══ PROVIDED MATERIAL

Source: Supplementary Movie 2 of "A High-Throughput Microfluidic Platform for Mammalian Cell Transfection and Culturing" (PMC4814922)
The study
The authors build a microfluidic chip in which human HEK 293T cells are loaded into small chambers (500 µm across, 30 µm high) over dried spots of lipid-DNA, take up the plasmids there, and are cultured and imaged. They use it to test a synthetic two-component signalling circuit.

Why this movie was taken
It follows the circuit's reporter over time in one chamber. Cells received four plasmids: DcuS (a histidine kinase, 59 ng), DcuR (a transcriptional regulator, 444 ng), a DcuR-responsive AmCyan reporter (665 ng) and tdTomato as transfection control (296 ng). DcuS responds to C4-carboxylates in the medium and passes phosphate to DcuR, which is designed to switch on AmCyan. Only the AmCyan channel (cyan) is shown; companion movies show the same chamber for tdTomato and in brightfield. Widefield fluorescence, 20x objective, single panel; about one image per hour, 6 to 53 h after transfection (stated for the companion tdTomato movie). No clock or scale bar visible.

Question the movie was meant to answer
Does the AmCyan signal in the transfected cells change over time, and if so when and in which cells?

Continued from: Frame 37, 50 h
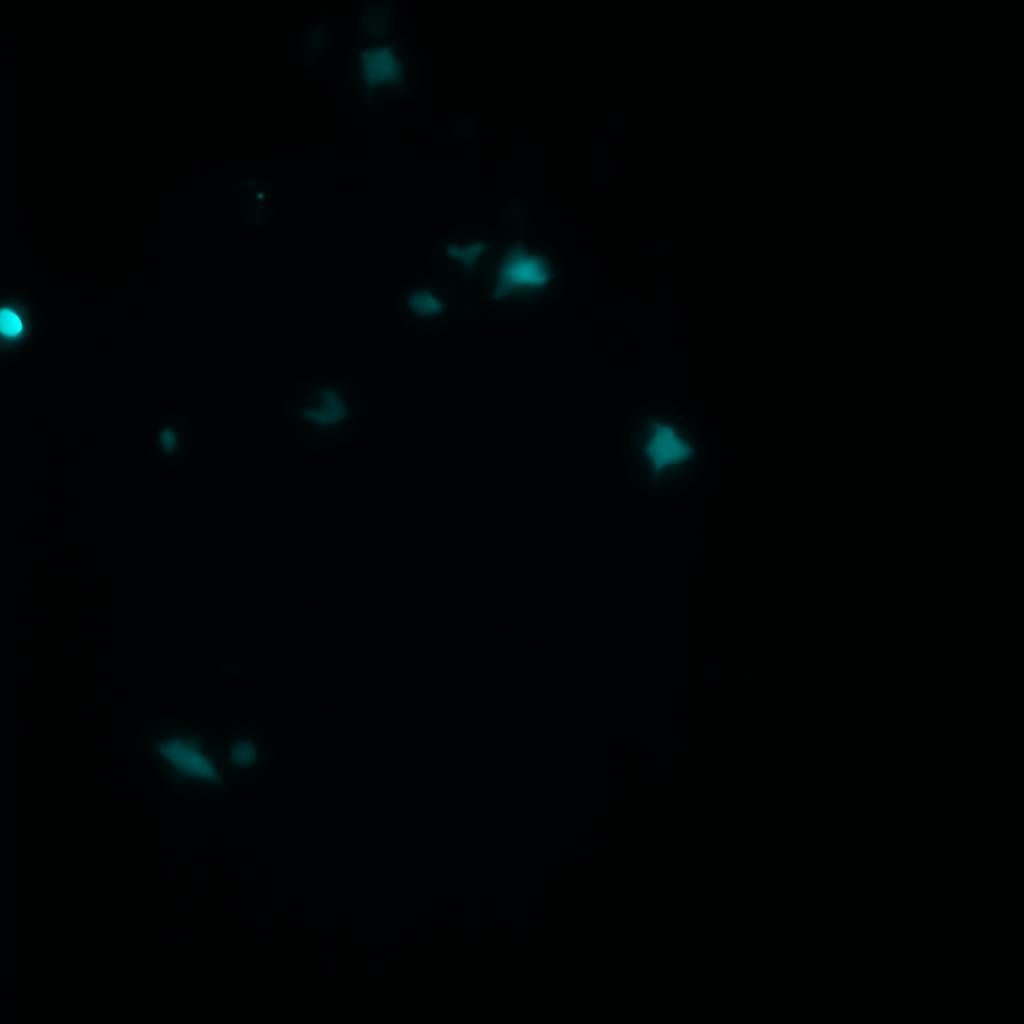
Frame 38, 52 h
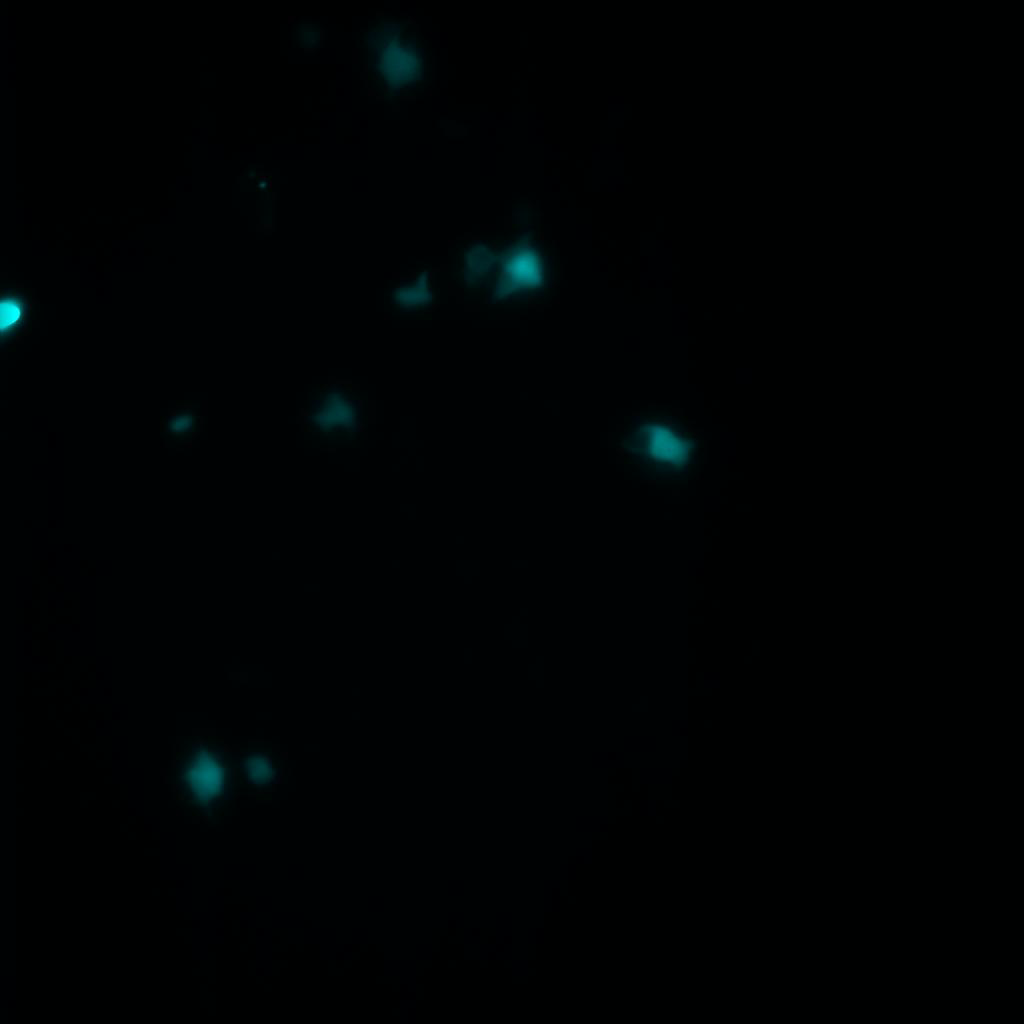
By 52 h the circuit's output is still rising in cells that already carry AmCyan, with no new cell clearly switching on. Summed AmCyan over the chamber, without the edge cell, is about a tenth higher than at 50 h. The cell farthest from the opening and its companion together gain about a quarter and the central cell about a fifth, whereas the far-wall cell gains only a few percent and may be nearing balance between synthesis and loss. The farthest cell shortens from a spindle into a brighter, compact diamond; stacking sharpens its peak but should not raise the summed signal this much, so continued synthesis is likely. Its companion neither brightens nor divides and loses its smooth round outline, which weakens the approaching-mitosis and death readings. The two shift together while the chamber stays still, so they may be linked by contact or an unseen cell sheet.

The central cell's notch has gone, making a passing indentation likelier than a vacuole or reporter-poor nucleus. One daughter becomes broader and dimmer against the undivided neighbour, probably by spreading, while the other extends a process. The far-wall cell spreads a faint sheet beside its bright body. The saturated edge cell slips slightly farther out of view, so its output remains unreadable.

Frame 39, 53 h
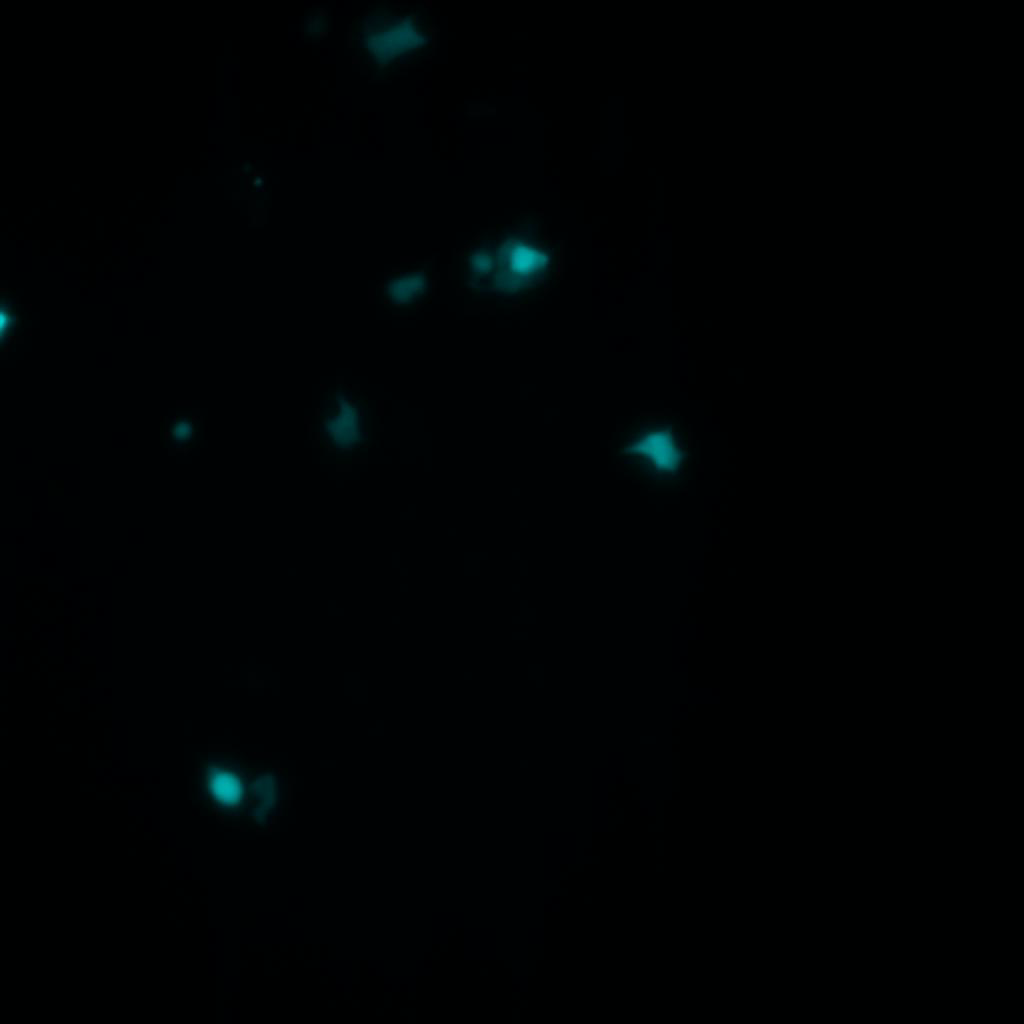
Reporter output is still climbing at this last frame: no new cell switches on, but summed AmCyan, without the edge cell, rises almost another tenth in this step and about a third since 49 h. The cell farthest from the opening draws into a smooth, brighter oval; rounding exaggerates its peak, but the summed signal of it and its companion also rises by nearly a fifth, so synthesis continues. Mitotic entry or detachment is possible. Its companion does the opposite, spreading into a dim, branched outline, so its earlier disc was temporary.

The daughter beside the undivided neighbour contracts and brightens, with a small lobe below it, while its sister retracts its process. The neighbour has a bright core partly surrounded by dimmer signal, either its own spread margin or an overlapping cell. The central cell gains reporter too, and its notch returns with a pointed corner, supporting a changing cell edge. The far-wall cell extends a taper and gains least. The edge cell moves almost out of view while the chamber stays still.

Overall, AmCyan rises in a few cells at staggered times: rare early expressers, two abruptly lost, then a broader rise, clearest from about 36 h, that has not levelled off. About a dozen cells show AmCyan, against some fifty tdTomato-positive ones. The rise need not report C4-carboxylate, because DcuS-DcuR phosphotransfer is constitutive in mammalian cells (PMC7303213); without a DcuS-free control, leak also remains possible.

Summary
HEK 293T cells here are asked to build a bacterial pathway from plasmids: DcuS senses C4-carboxylates and passes phosphate to DcuR, which should switch on AmCyan. At 6 h there is almost no output, although some cells already carry tdTomato. By 10-13 h a rounded leading cell accumulates AmCyan while a second rises weakly, and by about 18-19 h the leader reaches display saturation. A third cell switches on by about 17 h, brightens, starts to fade by 25 h and is gone at 26 h. The leader vanishes between 37 and 38 h, leaving specks. Both cells lose tdTomato in the same step, so they probably lysed or detached; circuit shut-off would have spared tdTomato. Faint spread cells, visible by 27 h, brighten mainly from about 33-36 h. One appears to divide at 40-44 h, and a cell by the far wall becomes one of the strongest expressers. Output is still climbing at 53 h: without the edge cell, summed AmCyan rises more than fivefold from 38 to 53 h. The recording has seven further frames in which it rises by about another 40%. If all 46 frames span the stated 6-53 h, the hour labels are stretched by about a third.

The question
Yes, AmCyan changes over time, but in few cells and not in step. The 6 and 13 h frames show the first clear onset, and 27 h shows weak expressers alongside the saturated leader, with the third cell already gone. The 45 and 53 h frames show the later, broader rise, including the far-wall cell, the daughters and their neighbour, and the cell farthest from the opening. The tdTomato movie shows about 12 positive cells at 10 h, 20 at 27 h, 45 at 38 h and some 50 or more later, against about a dozen with AmCyan at 53 h. Many transfected cells therefore stay dark in AmCyan. Saturation hides the leader's output, rounding inflates peaks, and cells move or leave view. DcuS-DcuR phosphotransfer is constitutive in mammalian cells (PMC7303213), so the rise is better read as circuit assembly than as ligand sensing; without a DcuS-free control, promoter leak also remains.

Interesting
1. Two bright, rounded cells lose both reporters within one frame, while the late, spread expressers mostly persist. Heavy expression or lipid-DNA dose may be toxic. The losses are clear; the cause is a guess, since two cells are few and loose cells can wash away. A death dye and a DNA dose series would test it.

2. The late rise has two patterns. The far-wall cell has bright tdTomato for many hours before AmCyan climbs, so slow DcuR build-up or few circuit plasmids is likelier than late DNA entry. The central cell and the one farthest from the opening gain both reporters almost together, amid a general wave of new tdTomato cells. That fits late nuclear entry, which in HeLa and U2OS cells follows mitosis (PMC8776997). The patterns are clear; the mechanisms are not. Tracked divisions and cell-cycle arrest would test the second, and varied DcuR dose the first.

3. The second cell stays compact and dim for some 40 h without visible division. Its tdTomato also levels off, so this is not specific to the circuit. It could be an arrested cell balancing synthesis and loss, or a dead cell retaining stable reporters. Tracking in both reporters makes its identity fairly secure, but not its viability. A viability dye and recovery after photobleaching the whole cell would distinguish them.

════

» **YOUR TASK**
From the first line to the last, set down the records word for word and drop the images.

» **TASK RESPONSE**
Source: Supplementary Movie 2 of "A High-Throughput Microfluidic Platform for Mammalian Cell Transfection and Culturing" (PMC4814922)
The study
The authors build a microfluidic chip in which human HEK 293T cells are loaded into small chambers (500 µm across, 30 µm high) over dried spots of lipid-DNA, take up the plasmids there, and are cultured and imaged. They use it to test a synthetic two-component signalling circuit.

Why this movie was taken
It follows the circuit's reporter over time in one chamber. Cells received four plasmids: DcuS (a histidine kinase, 59 ng), DcuR (a transcriptional regulator, 444 ng), a DcuR-responsive AmCyan reporter (665 ng) and tdTomato as transfection control (296 ng). DcuS responds to C4-carboxylates in the medium and passes phosphate to DcuR, which is designed to switch on AmCyan. Only the AmCyan channel (cyan) is shown; companion movies show the same chamber for tdTomato and in brightfield. Widefield fluorescence, 20x objective, single panel; about one image per hour, 6 to 53 h after transfection (stated for the companion tdTomato movie). No clock or scale bar visible.

Question the movie was meant to answer
Does the AmCyan signal in the transfected cells change over time, and if so when and in which cells?

Continued from: Frame 37, 50 h
Frame 38, 52 h
By 52 h the circuit's output is still rising in cells that already carry AmCyan, with no new cell clearly switching on. Summed AmCyan over the chamber, without the edge cell, is about a tenth higher than at 50 h. The cell farthest from the opening and its companion together gain about a quarter and the central cell about a fifth, whereas the far-wall cell gains only a few percent and may be nearing balance between synthesis and loss. The farthest cell shortens from a spindle into a brighter, compact diamond; stacking sharpens its peak but should not raise the summed signal this much, so continued synthesis is likely. Its companion neither brightens nor divides and loses its smooth round outline, which weakens the approaching-mitosis and death readings. The two shift together while the chamber stays still, so they may be linked by contact or an unseen cell sheet.

The central cell's notch has gone, making a passing indentation likelier than a vacuole or reporter-poor nucleus. One daughter becomes broader and dimmer against the undivided neighbour, probably by spreading, while the other extends a process. The far-wall cell spreads a faint sheet beside its bright body. The saturated edge cell slips slightly farther out of view, so its output remains unreadable.

Frame 39, 53 h
Reporter output is still climbing at this last frame: no new cell switches on, but summed AmCyan, without the edge cell, rises almost another tenth in this step and about a third since 49 h. The cell farthest from the opening draws into a smooth, brighter oval; rounding exaggerates its peak, but the summed signal of it and its companion also rises by nearly a fifth, so synthesis continues. Mitotic entry or detachment is possible. Its companion does the opposite, spreading into a dim, branched outline, so its earlier disc was temporary.

The daughter beside the undivided neighbour contracts and brightens, with a small lobe below it, while its sister retracts its process. The neighbour has a bright core partly surrounded by dimmer signal, either its own spread margin or an overlapping cell. The central cell gains reporter too, and its notch returns with a pointed corner, supporting a changing cell edge. The far-wall cell extends a taper and gains least. The edge cell moves almost out of view while the chamber stays still.

Overall, AmCyan rises in a few cells at staggered times: rare early expressers, two abruptly lost, then a broader rise, clearest from about 36 h, that has not levelled off. About a dozen cells show AmCyan, against some fifty tdTomato-positive ones. The rise need not report C4-carboxylate, because DcuS-DcuR phosphotransfer is constitutive in mammalian cells (PMC7303213); without a DcuS-free control, leak also remains possible.

Summary
HEK 293T cells here are asked to build a bacterial pathway from plasmids: DcuS senses C4-carboxylates and passes phosphate to DcuR, which should switch on AmCyan. At 6 h there is almost no output, although some cells already carry tdTomato. By 10-13 h a rounded leading cell accumulates AmCyan while a second rises weakly, and by about 18-19 h the leader reaches display saturation. A third cell switches on by about 17 h, brightens, starts to fade by 25 h and is gone at 26 h. The leader vanishes between 37 and 38 h, leaving specks. Both cells lose tdTomato in the same step, so they probably lysed or detached; circuit shut-off would have spared tdTomato. Faint spread cells, visible by 27 h, brighten mainly from about 33-36 h. One appears to divide at 40-44 h, and a cell by the far wall becomes one of the strongest expressers. Output is still climbing at 53 h: without the edge cell, summed AmCyan rises more than fivefold from 38 to 53 h. The recording has seven further frames in which it rises by about another 40%. If all 46 frames span the stated 6-53 h, the hour labels are stretched by about a third.

The question
Yes, AmCyan changes over time, but in few cells and not in step. The 6 and 13 h frames show the first clear onset, and 27 h shows weak expressers alongside the saturated leader, with the third cell already gone. The 45 and 53 h frames show the later, broader rise, including the far-wall cell, the daughters and their neighbour, and the cell farthest from the opening. The tdTomato movie shows about 12 positive cells at 10 h, 20 at 27 h, 45 at 38 h and some 50 or more later, against about a dozen with AmCyan at 53 h. Many transfected cells therefore stay dark in AmCyan. Saturation hides the leader's output, rounding inflates peaks, and cells move or leave view. DcuS-DcuR phosphotransfer is constitutive in mammalian cells (PMC7303213), so the rise is better read as circuit assembly than as ligand sensing; without a DcuS-free control, promoter leak also remains.

Interesting
1. Two bright, rounded cells lose both reporters within one frame, while the late, spread expressers mostly persist. Heavy expression or lipid-DNA dose may be toxic. The losses are clear; the cause is a guess, since two cells are few and loose cells can wash away. A death dye and a DNA dose series would test it.

2. The late rise has two patterns. The far-wall cell has bright tdTomato for many hours before AmCyan climbs, so slow DcuR build-up or few circuit plasmids is likelier than late DNA entry. The central cell and the one farthest from the opening gain both reporters almost together, amid a general wave of new tdTomato cells. That fits late nuclear entry, which in HeLa and U2OS cells follows mitosis (PMC8776997). The patterns are clear; the mechanisms are not. Tracked divisions and cell-cycle arrest would test the second, and varied DcuR dose the first.

3. The second cell stays compact and dim for some 40 h without visible division. Its tdTomato also levels off, so this is not specific to the circuit. It could be an arrested cell balancing synthesis and loss, or a dead cell retaining stable reporters. Tracking in both reporters makes its identity fairly secure, but not its viability. A viability dye and recovery after photobleaching the whole cell would distinguish them.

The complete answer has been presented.